> _DATASET EXTRACT_:

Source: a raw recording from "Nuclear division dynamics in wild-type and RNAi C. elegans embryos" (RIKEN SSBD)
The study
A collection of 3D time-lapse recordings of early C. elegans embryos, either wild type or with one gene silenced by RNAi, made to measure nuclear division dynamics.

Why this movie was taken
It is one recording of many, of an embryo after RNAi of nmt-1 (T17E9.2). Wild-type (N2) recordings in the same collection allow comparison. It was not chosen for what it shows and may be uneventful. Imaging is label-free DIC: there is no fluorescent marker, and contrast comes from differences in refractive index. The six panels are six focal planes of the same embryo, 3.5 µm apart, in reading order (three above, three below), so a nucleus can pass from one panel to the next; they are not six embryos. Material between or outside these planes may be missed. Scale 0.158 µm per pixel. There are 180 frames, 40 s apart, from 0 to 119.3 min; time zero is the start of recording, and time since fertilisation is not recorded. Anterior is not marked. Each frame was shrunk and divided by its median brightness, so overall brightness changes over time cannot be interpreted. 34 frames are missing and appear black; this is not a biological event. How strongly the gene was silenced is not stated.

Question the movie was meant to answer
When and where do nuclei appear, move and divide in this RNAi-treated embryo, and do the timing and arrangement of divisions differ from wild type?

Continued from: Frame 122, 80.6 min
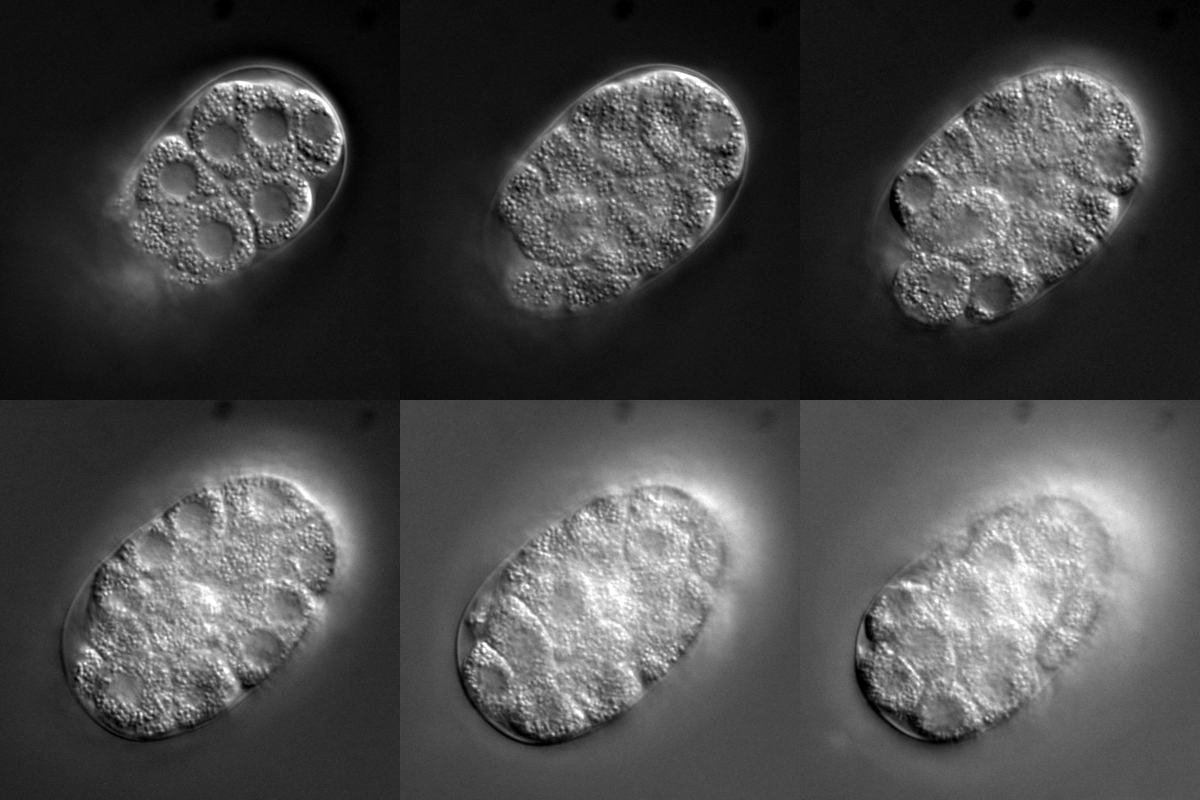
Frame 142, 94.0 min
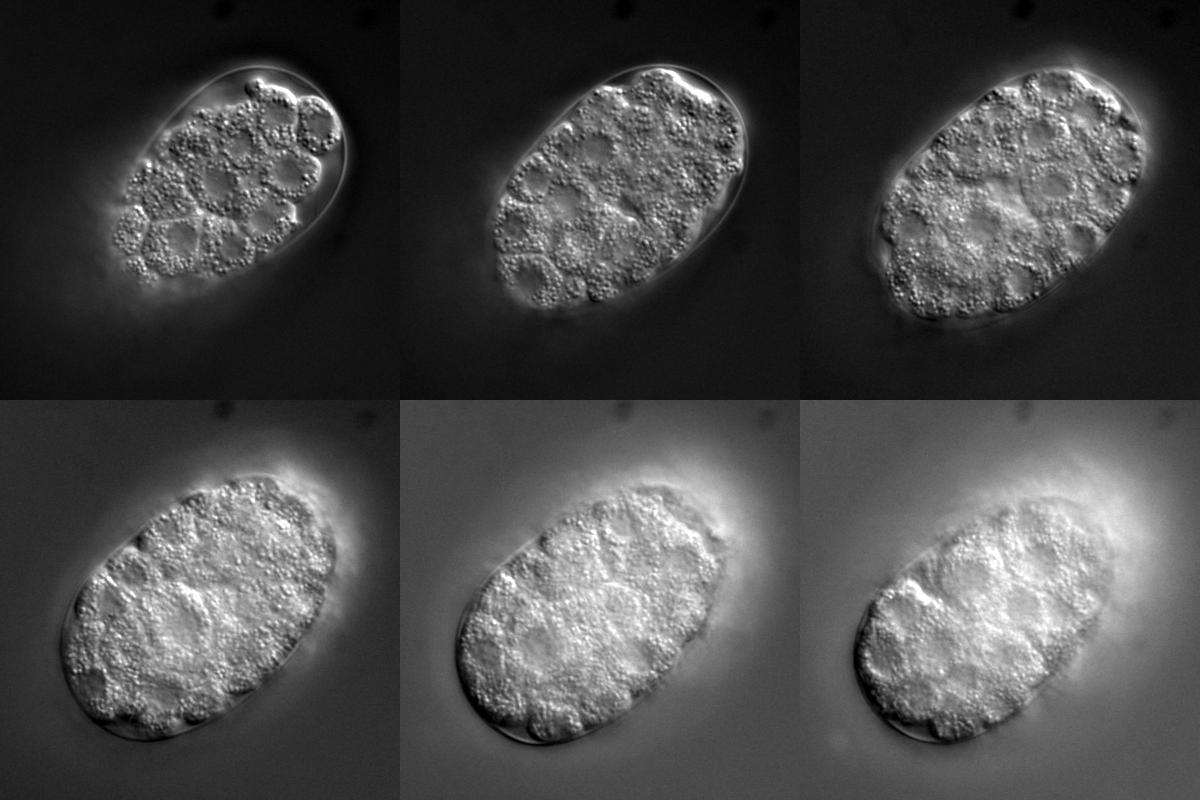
The AB lineage has now gone through another near-synchronous mitosis, probably taking its sixteen cells toward thirty-two. Shallow nuclei stay large and crisp through 85.3 min and most of them at 87.3 min. By 89.3 min several have blurred or stretched as their envelopes probably break down, and by 92.0–94.0 min smaller cells with smaller re-forming nuclei replace them. Cleavage without growth reduces cell size. This comes about 25 minutes after the previous AB division, against about 16 before. In four wild-type recordings of this collection the same cycles last about 24–28 and 17–19 minutes, so the jump is normal.

The probable C daughters divided first. The central one's pale zone stretches at 81.3 min, and at the posterior a rounded cell occupies a shallower plane by 82.6 min, with a clear nucleus by 85.3 min.

A deep cell is probably moving inside. Its nucleus, in the deepest plane until 79.3 min, is clearest in the fifth plane at 80.6–90.0 min, in the fourth by 91.3 min, and reaches into the third at 94.0 min, about 7–10 µm inward. E daughters ingress from the ventral surface at the 26-cell stage in wild type [PMC3583717]. The start near 24–26 cells and an intact nucleus since the 60s fit a long-cycling E daughter, but neighbours could also push it.

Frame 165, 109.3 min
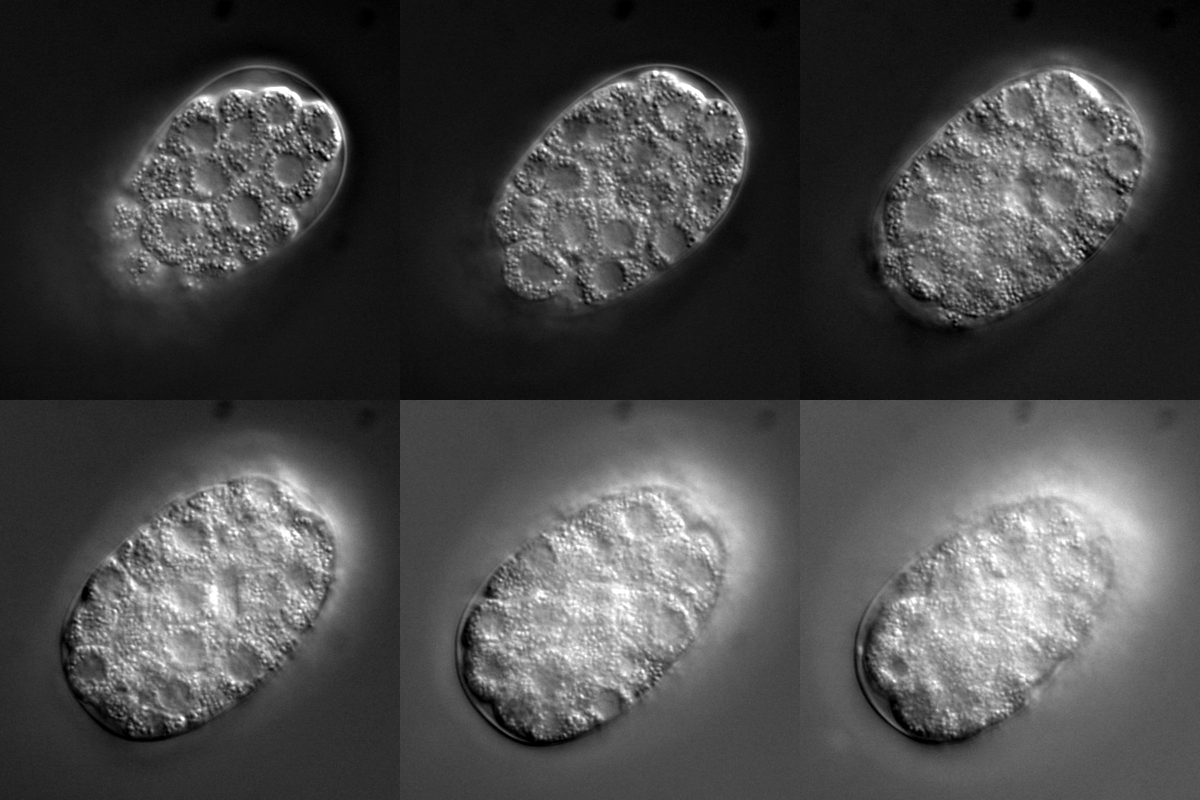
The AB cells have stayed in interphase since their last mitosis. The small nuclei that were re-forming at 94.0 min are round by 101.3 min, and most shallow ones are still distinct at 109.3 min, about 17 minutes after division. The previous AB cycle was longer still, so this pause is not evidence of arrest.

The deep lineages keep their own schedule. The nucleus that moved inward is still clear in the third and fourth planes at 95.3 min but is gone by 96.6 min, so that cell has probably entered mitosis. This is about 40 minutes after E divided, matching the 40–42 minute cycle of wild-type E daughters [PMC4152275], which strengthens the view that an E daughter had been moving inside. Large clear nuclei in the deepest posterior cells at 96.6 min also give way to smaller or blurred clearings by 101.3 min, and smaller rounded cells bulge there by 104.0 min. Division is likely, but I cannot name these cells.

The central slit, first seen near 70 min, is conspicuous again in the third plane by 96.6 min and spans the middle planes at 101.3 min. By 106.6–109.3 min it is mainly in the fourth. It is probably the small fluid-filled blastocoel, reshaped as cells move and divide around it. No surface membrane was seen closing over the moving cell, so ingression is likely rather than proven. No clear defect is visible.

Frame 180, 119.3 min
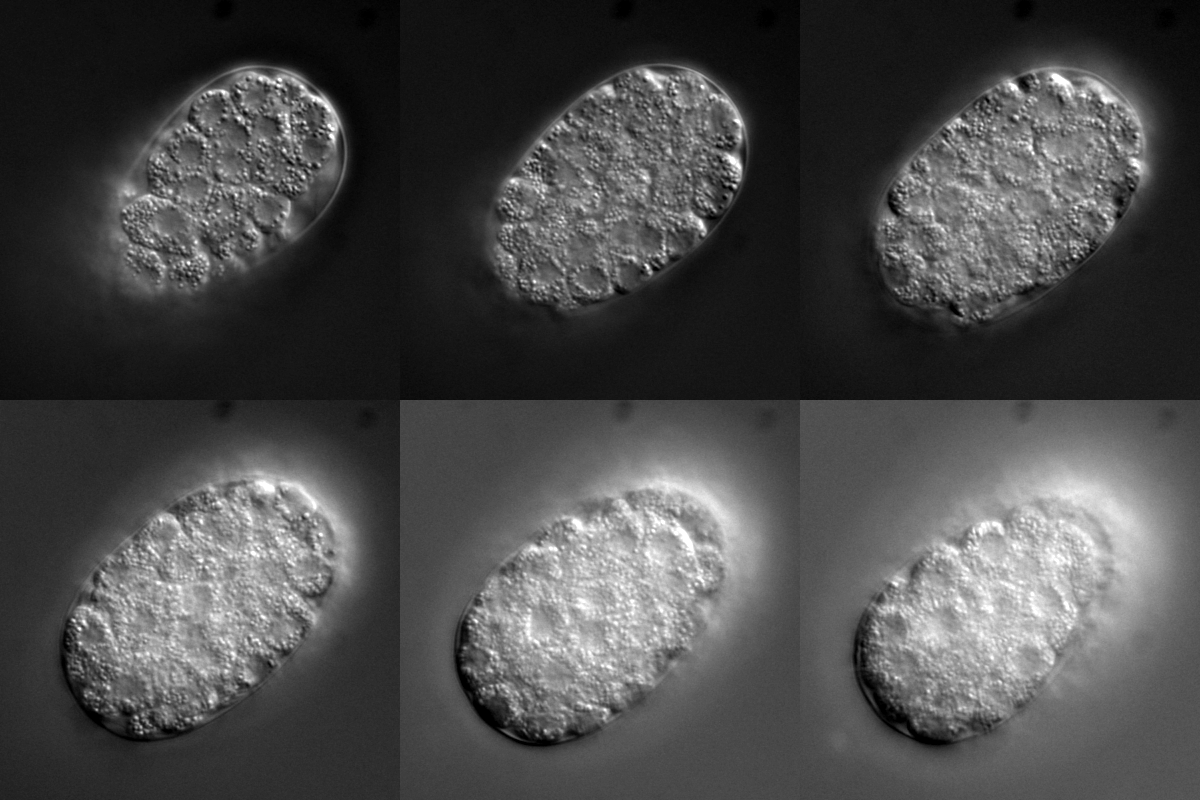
The AB lineage has probably gone through another near-synchronous mitosis, taking it from about 32 cells toward 64. Many superficial nuclei are still crisp at 112.6 min. By 116.0 min several have blurred as their envelopes probably broke down, and at 117.3 min clefts scallop the flanks as cells round and furrow. By 119.3 min smaller cells, some with small re-forming nuclei, line much of the surface. This comes about 27 minutes after the last AB division, as in the two wild-type recordings of this collection in which this wave could be timed.

A larger shallow cell at the posterior keeps a clear nucleus, so non-AB lineages, perhaps C, probably still cycle separately.

The central slit returned to the third plane at 112.6–116.0 min, so its earlier shallow closure was not lasting. By 119.3 min it is indistinct; cells may have closed around it as internalisation continues, but no further cell was followed inward.

Division order, early asymmetry and the AB rhythm therefore all looked near normal. Weak silencing, or little need for new NMT-1 this early, could explain that.

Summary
The *C. elegans* embryo cleaves a fixed volume inside its shell, with lineage-specific clocks and spindle positions giving cells different sizes and neighbours. The zygote relaxed its pseudocleavage furrow by 0.7 min, centred its probable pronuclei by 2.7 min, and cleaved unequally at 6.7–8.0 min into AB and smaller P1. AB led into cytokinesis at about 21 min and P1 followed near 23 min, making four cells in a diamond. ABa furrowed at 34.0 min with ABp close behind, then EMS near 38 min and P2 near 42 min, reaching eight cells.

AB descendants divided in near-synchronous waves around 49, 65, 90 and 117 min, while MS, E and C kept separate schedules. Nuclei repeatedly enlarged, lost their outlines as envelopes probably broke down, and re-formed smaller. A central slit, probably the blastocoel, was visible by about 70 min. From about 80 min a deep nucleus moved some 7–10 µm inward and was lost by 96.6 min, probably an E daughter ingressing and then dividing. Small cells line the surface at 119.3 min. Division order and early asymmetry suggest that polarity and spindle-pulling machinery largely survived silencing.

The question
The movie answers most of it for the early divisions. It shows clearly when and where early nuclei clear, move and divide: the pronuclear clearing at 0.0 min, unequal daughters at 12.0 min, the four-cell diamond at 23.3 min and the eight-cell arrangement at 42.7 min. AB, EMS, P2 order and unequal P-lineage cleavages resemble wild type. After about 60 min, crowding, 3.5 µm plane spacing and missing frames leave many MS, E and P-lineage nuclei unassigned, and later cell counts are inferred.

AB timing does not differ detectably from wild type. Timed from bursts of cell movement, the AB wave near 90 min comes about 83 min after first cleavage here and about 81–92 min after it in four N2 recordings of the same collection. One embryo cannot exclude a small difference, and non-AB timing was not compared with those recordings. The normal look could mean weak silencing, persisting maternal protein or little early need for NMT-1. Deleting nmt-1 causes maternal-effect larval lethality, and RNAi causes growth defects or larval arrest [PMC4154664], which fits a requirement that shows mainly later.

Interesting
1. AB cycles last about 13–17 min through the 65 min wave, then jump to about 25–27 min. The four N2 embryos make the same jump, from about 17–19 to 24–28 min, so it is part of the normal programme rather than an effect of silencing. In wild type the added time is in intermitotic phase, not mitosis, and grows as cells get smaller [PMC4309120]. Histone and PCNA reporters would show whether that holds after silencing.

2. C, once born, spreads over the shallow posterior by 45.3 min, and an ABa daughter lengthens its contact with C by 48.0 min. This could be active cortical flow or passive packing. I am confident of the movement, not the mechanism. Myosin and membrane reporters, with embryos freed from the shell, would test it.

3. One nucleus stays in the deepest plane until about 79 min, then climbs steadily to the embryo's middle by 95 min. Its start near the 26-cell stage and its loss about 40 min after E divided fit an E daughter, whose wild-type cycle is 40–42 min [PMC4152275]. The movement is fairly secure; the identity is probable, and being pushed by neighbours is not excluded. A membrane marker with an E-lineage reporter and finer focal steps would show whether other cells close over it.

> _WHAT IS EXPECTED_: Copy whichever lines of the records above contain the word "appear".

> _WRITTEN RESPONSE_:
It is one recording of many, of an embryo after RNAi of nmt-1 (T17E9.2). Wild-type (N2) recordings in the same collection allow comparison. It was not chosen for what it shows and may be uneventful. Imaging is label-free DIC: there is no fluorescent marker, and contrast comes from differences in refractive index. The six panels are six focal planes of the same embryo, 3.5 µm apart, in reading order (three above, three below), so a nucleus can pass from one panel to the next; they are not six embryos. Material between or outside these planes may be missed. Scale 0.158 µm per pixel. There are 180 frames, 40 s apart, from 0 to 119.3 min; time zero is the start of recording, and time since fertilisation is not recorded. Anterior is not marked. Each frame was shrunk and divided by its median brightness, so overall brightness changes over time cannot be interpreted. 34 frames are missing and appear black; this is not a biological event. How strongly the gene was silenced is not stated.
When and where do nuclei appear, move and divide in this RNAi-treated embryo, and do the timing and arrangement of divisions differ from wild type?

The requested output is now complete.